Python’s libraries are particularly useful for data projects, so expect candidates to mention some of the following:
Pandas for data manipulation
PySpark for working with big data in a distributed environment
NumPy for numerical data
SQL is ideal for building database interactions, particularly in designing queries, managing data, and optimizing database operations.
Many data engineers also use Java or Scala when working with large-scale data processing frameworks such as Apache Hadoop and Spark.
To assess applicants’ proficiency in these languages and frameworks, you can use our Python (Data Structures and Objects), Pandas, NumPy, and Advanced Scala tests.
Effective data management practices start with establishing strict data validation rules to check the data’s accuracy, consistency, and completeness. Here are some strategies candidates might mention:
Implement automated cleansing processes using scripts or software to correct errors
Perform regular data audits and reviews to maintain data integrity over time
Collaborate with data source providers to understand the origins of potential issues and improve collection methodologies
Design a robust data governance framework to maintain the high quality of data
This question helps you evaluate candidates’ Agile skills and see whether they’re able to actively participate in all phases of the software development life cycle from the start.
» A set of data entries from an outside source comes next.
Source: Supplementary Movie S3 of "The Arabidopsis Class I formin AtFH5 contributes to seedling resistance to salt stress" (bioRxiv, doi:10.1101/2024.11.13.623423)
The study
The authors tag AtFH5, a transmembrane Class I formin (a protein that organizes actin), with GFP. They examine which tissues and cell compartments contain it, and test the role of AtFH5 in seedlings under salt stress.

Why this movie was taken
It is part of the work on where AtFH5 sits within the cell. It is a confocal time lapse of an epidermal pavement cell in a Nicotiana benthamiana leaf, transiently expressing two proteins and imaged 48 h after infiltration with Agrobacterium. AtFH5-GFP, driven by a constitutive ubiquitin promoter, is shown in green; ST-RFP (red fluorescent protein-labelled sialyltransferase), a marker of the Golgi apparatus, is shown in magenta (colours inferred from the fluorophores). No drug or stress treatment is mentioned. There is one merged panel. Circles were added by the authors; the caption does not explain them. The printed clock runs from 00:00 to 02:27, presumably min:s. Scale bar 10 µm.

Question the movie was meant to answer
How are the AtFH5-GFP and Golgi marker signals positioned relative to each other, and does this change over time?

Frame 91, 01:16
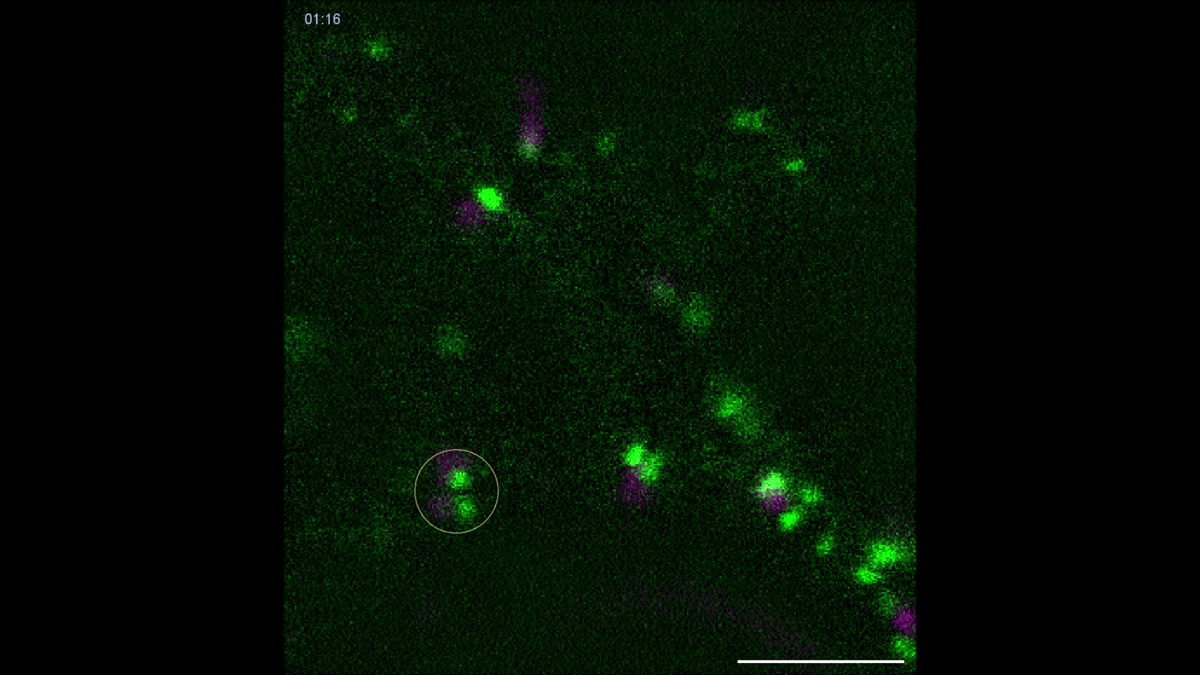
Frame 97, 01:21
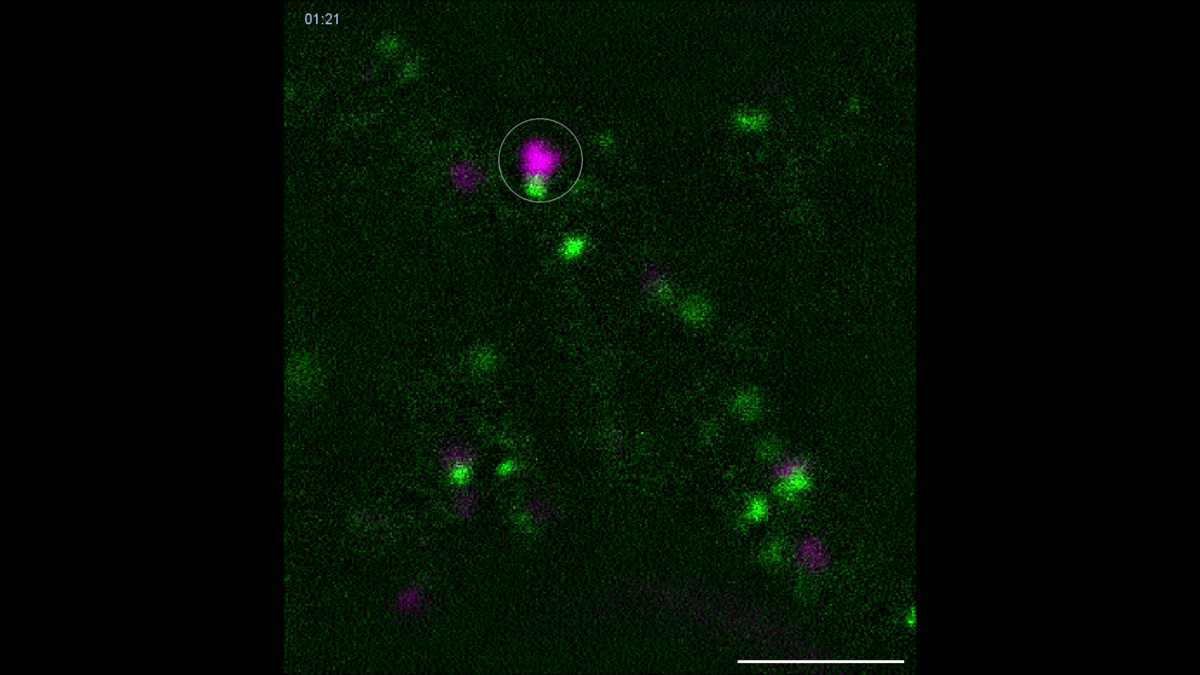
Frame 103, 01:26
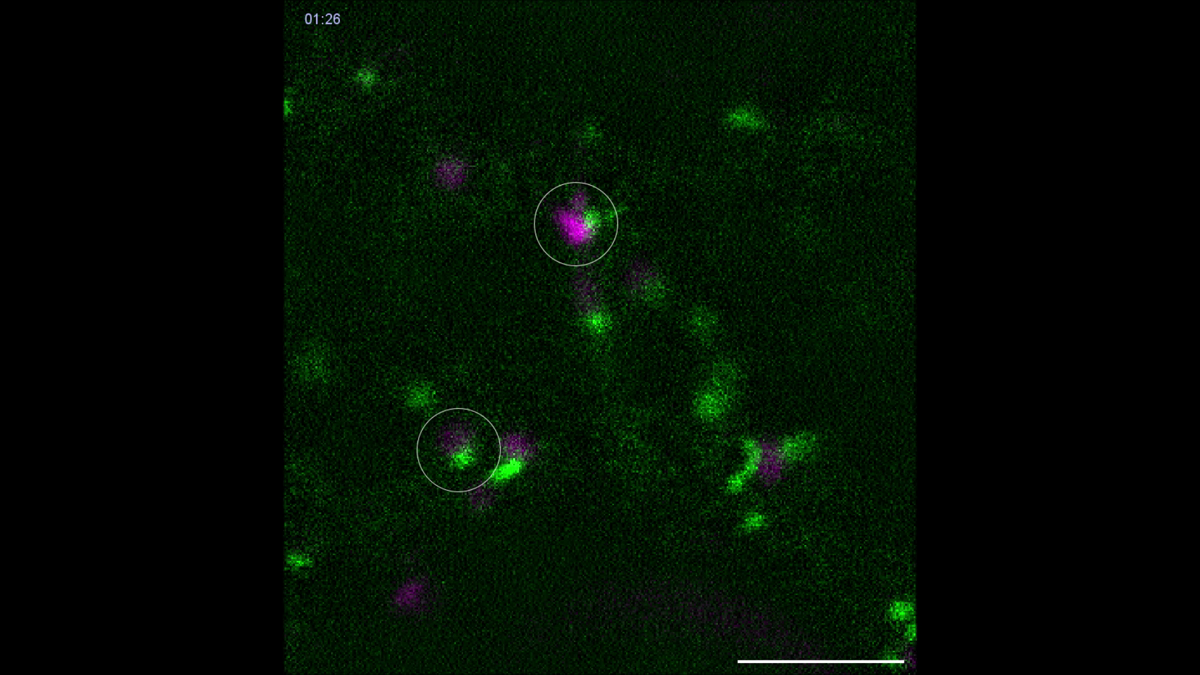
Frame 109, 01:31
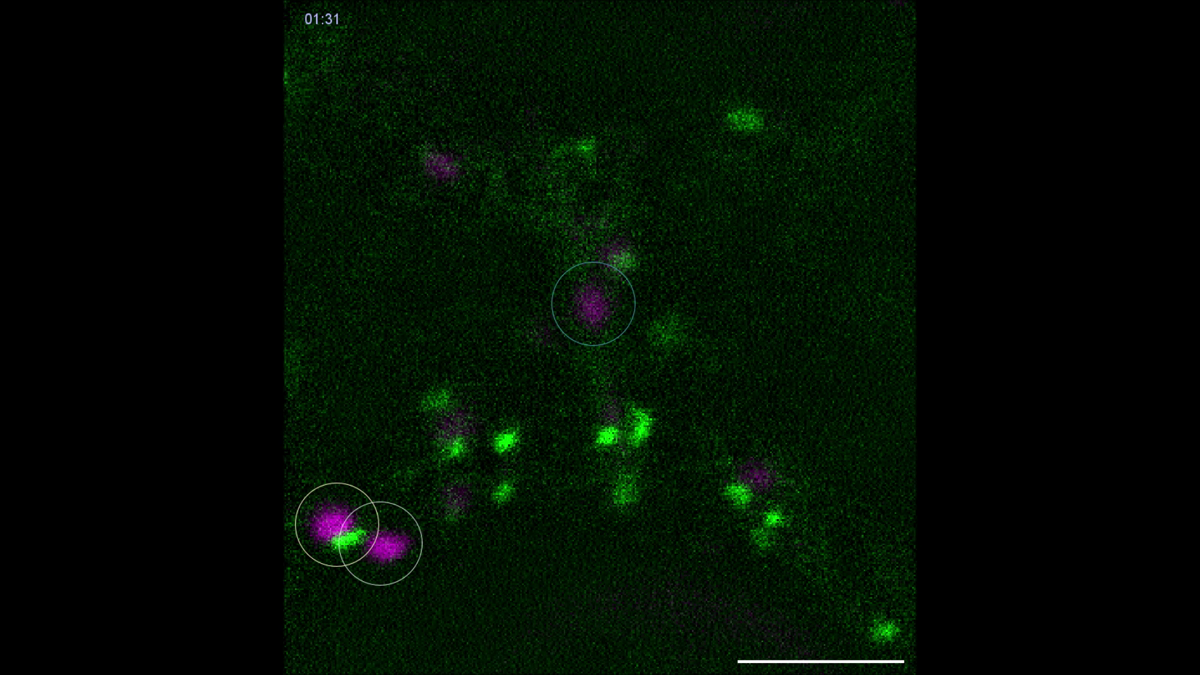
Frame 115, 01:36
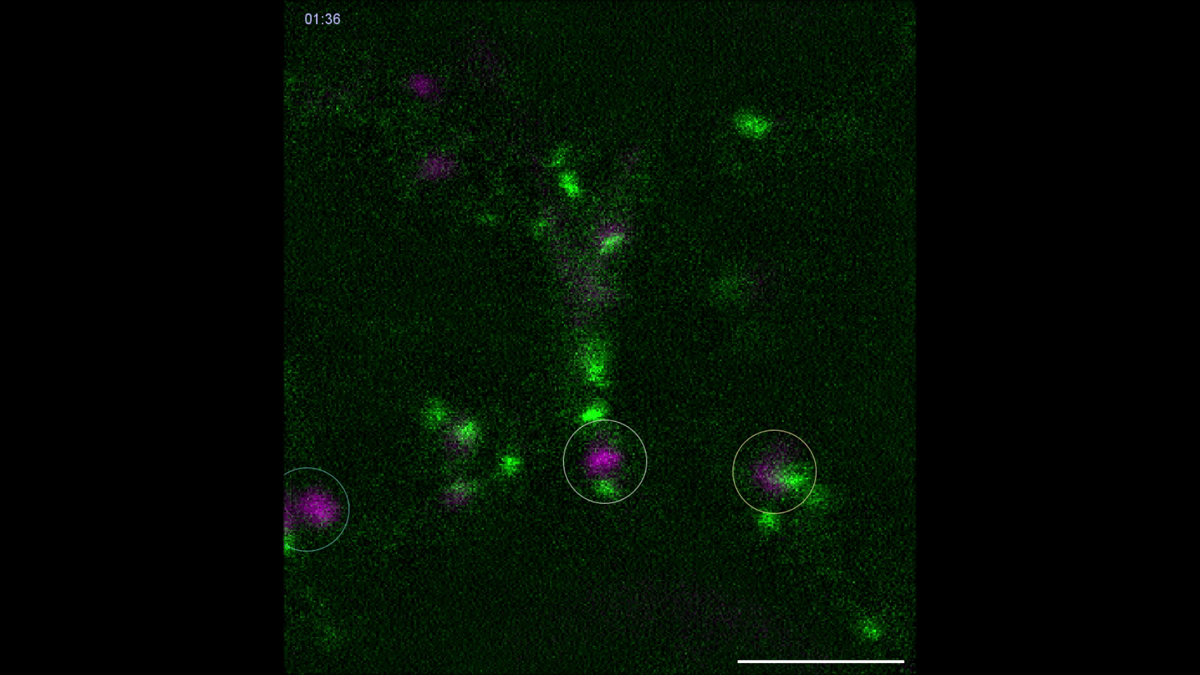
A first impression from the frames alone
One lane is reused for nearly a minute and carries diffuse AtFH5 as well as puncta. Seen: the long AtFH5 streak at 01:10, the trail below the bright Golgi at 01:26, the file at 01:36, the faint trail at 01:41, the dense file at 01:46 and the band about 13 µm long at 01:56-02:01 all lie along almost the same line. Earlier notes treated them as separate brief gatherings. The band is stronger for AtFH5 than for ST-RFP, although diffuse ST-RFP is present at 01:36. Inference: one persistent transvacuolar or cytoplasmic strand probably lies close to the focal plane and carries successive traffic. The diffuse AtFH5 could be ER, strand membrane, unresolved vesicles or out-of-focus puncta. Because bleaching has weakened ST-RFP, the AtFH5 excess does not by itself show enrichment.

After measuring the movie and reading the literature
A swaying cytoplasmic strand carries the formin's traffic
In one leaf cell, a faint band holding both the formin and a Golgi marker appears after about 70 seconds, sways sideways by about 4 micrometres and fades a minute later, most likely an ordinary moving strand of cytoplasm.

What would decide the matter is missing: this is one cell in one optical plane, with no z-stack and no actin, ER, tonoplast or free-cytosol marker. The pattern can be checked; its cause is inferred.

Plant epidermal cells keep their cytoplasm in a thin layer and in strands crossing or folding into the vacuole. Golgi bodies and endosomes run along these strands, and the strands move. The first reader proposed that one strand explains several green alignments in this AtFH5-GFP and Golgi-marker movie.

The band is real. The file holds 30 images at 5 s. With puncta masked and the ridge tracked within 3 µm, it exceeds random lines elsewhere in 11 of 13 images at 70-130 s, against 1 of 14 before; no random line passes in more than 4 of 13. It fails at 75 and 130 s, and in a stricter null also at 125 s.

It is not one fixed line. It moves from +1.8 µm at 85 s to -2.5 µm at 105 s and back, while a stationary spot shifts by at most 0.4 µm in x. Another band lies 5-6 µm away at 145 s. The 70 s streak falls about 1 µm from the later axis, but is a single image.

Reuse by puncta is weaker than it looks: 43 puncta fall on the line, just above the 95th percentile of 38, and occupancy in 12 of 13 images is within chance.

The band is not special to AtFH5. Its green-to-red ratio lies below that of other diffuse cytoplasm in 7 of 13 images, within its range in 5, and above in 1, at 100 s beside a very bright Golgi body. At 120 s the band is continuous for about 10 µm, so a few blurred puncta do not suffice; many unresolved vesicles would.

Median projections show the band as a branch of a two-colour network whose layout changes between the first and second half. The best reading, by inference, is a moving cytoplasmic strand in the focal plane, with successive strands a serious alternative. Movie S5 shows a stable diffuse band in 5 of 5 times sampled, mostly in ARA6, but no appearance and fading.

The paper reports AtFH5 bodies travelling beside Golgi. Figure S3 includes the streak unremarked and ends at 90 s; Figures 4 and 5 show root caps. Transient, mobile strands and organelle streaming in this tissue are known. What is left is one ordinary example, useful as a caution about reading trails here as AtFH5 structures.

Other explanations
1. Two or more strands passing in turn through nearly the same place: about 20%. For: weak at 75 s, offset swing of 4.3 µm, a new band 5-6 µm away at 145 s. Against: stepwise drift through 85-120 s with the ridge above null in 8 of 8 images.
2. Only blurred puncta, no diffuse pool: about 10%. For: files of puncta make up much of the signal at 95 and 105 s; out-of-focus blobs exist. Against: at 120 s the band is continuous for about 10 µm (1 µm bins CV 0.36; 0.59-0.92 at the other 8 times), and at 115-120 s its fine grain matches background. But at 115 s the CV is 0.79, inflated by one punctum at the top of the sampled line. Many small unresolved vesicles are not excluded.
3. AtFH5-specific structure such as a formin-coated cable: about 3%. Against: ST-RFP in the same band and no consistent green excess. For: 1 of 13 images. The 70 s streak is a single image, perhaps a fast body smeared during the scan (untested).
4. Whole-field drift or display rescaling: under 2%. Fixed spot within 0.4 µm in x; flanking green 22-25 throughout 70-135 s. Local focus change belongs to the main explanation. Weak green bleed-through into red cannot be excluded, but the ratio varies widely (1.5-5.8), so it is not the whole red signal.

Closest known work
Nearest: PMC4411111 (passages opened): transvacuolar strands and sheets are transient and highly mobile, formed through actomyosin. Same behaviour as inferred here; Arabidopsis vacuole label, no formin.
PMC4591342 (passages opened): Golgi and vesicles stream in N. benthamiana leaf cells at mean 0.6-1.5 µm/s, driven by myosin XI. Same tissue and traffic; no AtFH5, no single lane.
PMC13680970 (passages opened): organelle runs along actin in N. benthamiana and their mutual effects; no formin.
PMC1190192 (passages opened): transvacuolar strands and tonoplast sheets in tobacco suspension cells; same geometry, other cells.
PMC11194305 (passages opened): review of class I formins on endomembranes; AtFH4 at ER, AtFH1 at tonoplast, AtFH5 on exocytotic vesicles.
PMC12583038 (passages opened): AtFH1 transiently at the tonoplast; loss-of-function affects streaming-related tonoplast motility. Different formin and tissue.
Left as new: only that dim diffuse AtFH5-GFP, with ST-RFP, is visible in one such strand in one overexpressing cell.

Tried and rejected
Fixed-line measurement: no excess at 85 s (0.3) and 105 s (-1.1) because the band had moved; tracking added. Absolute-threshold masking removed part of the band (0.43 at 115 s); compact-spot masking used. An untracked colour test gave a higher green/red ratio in the band in 3 of 8 images (100, 105, 110 s) and lower or equal in 5; the tracked version over 13 images replaces it, and only 100 s stays above. Registration on the magenta arc failed as a drift test (apparent shifts of 4.6 to -106 px as the arc fades); the stationary green spot was used. The puncta-occupancy count does not exceed chance. A fixed track is rejected. Speeds were not measured: bodies cannot be followed reliably at 5 s.

Have they already taken part in projects in an Agile environment? Have they taken part in daily stand-ups, sprint planning, and retrospectives? Are they strong team players with excellent communication skills?
Expect candidates to outline the following differences:
SQL databases, or relational databases, are structured and require predefined schemas to store data. They are best used for complex queries and transactional systems where integrity and consistency are critical.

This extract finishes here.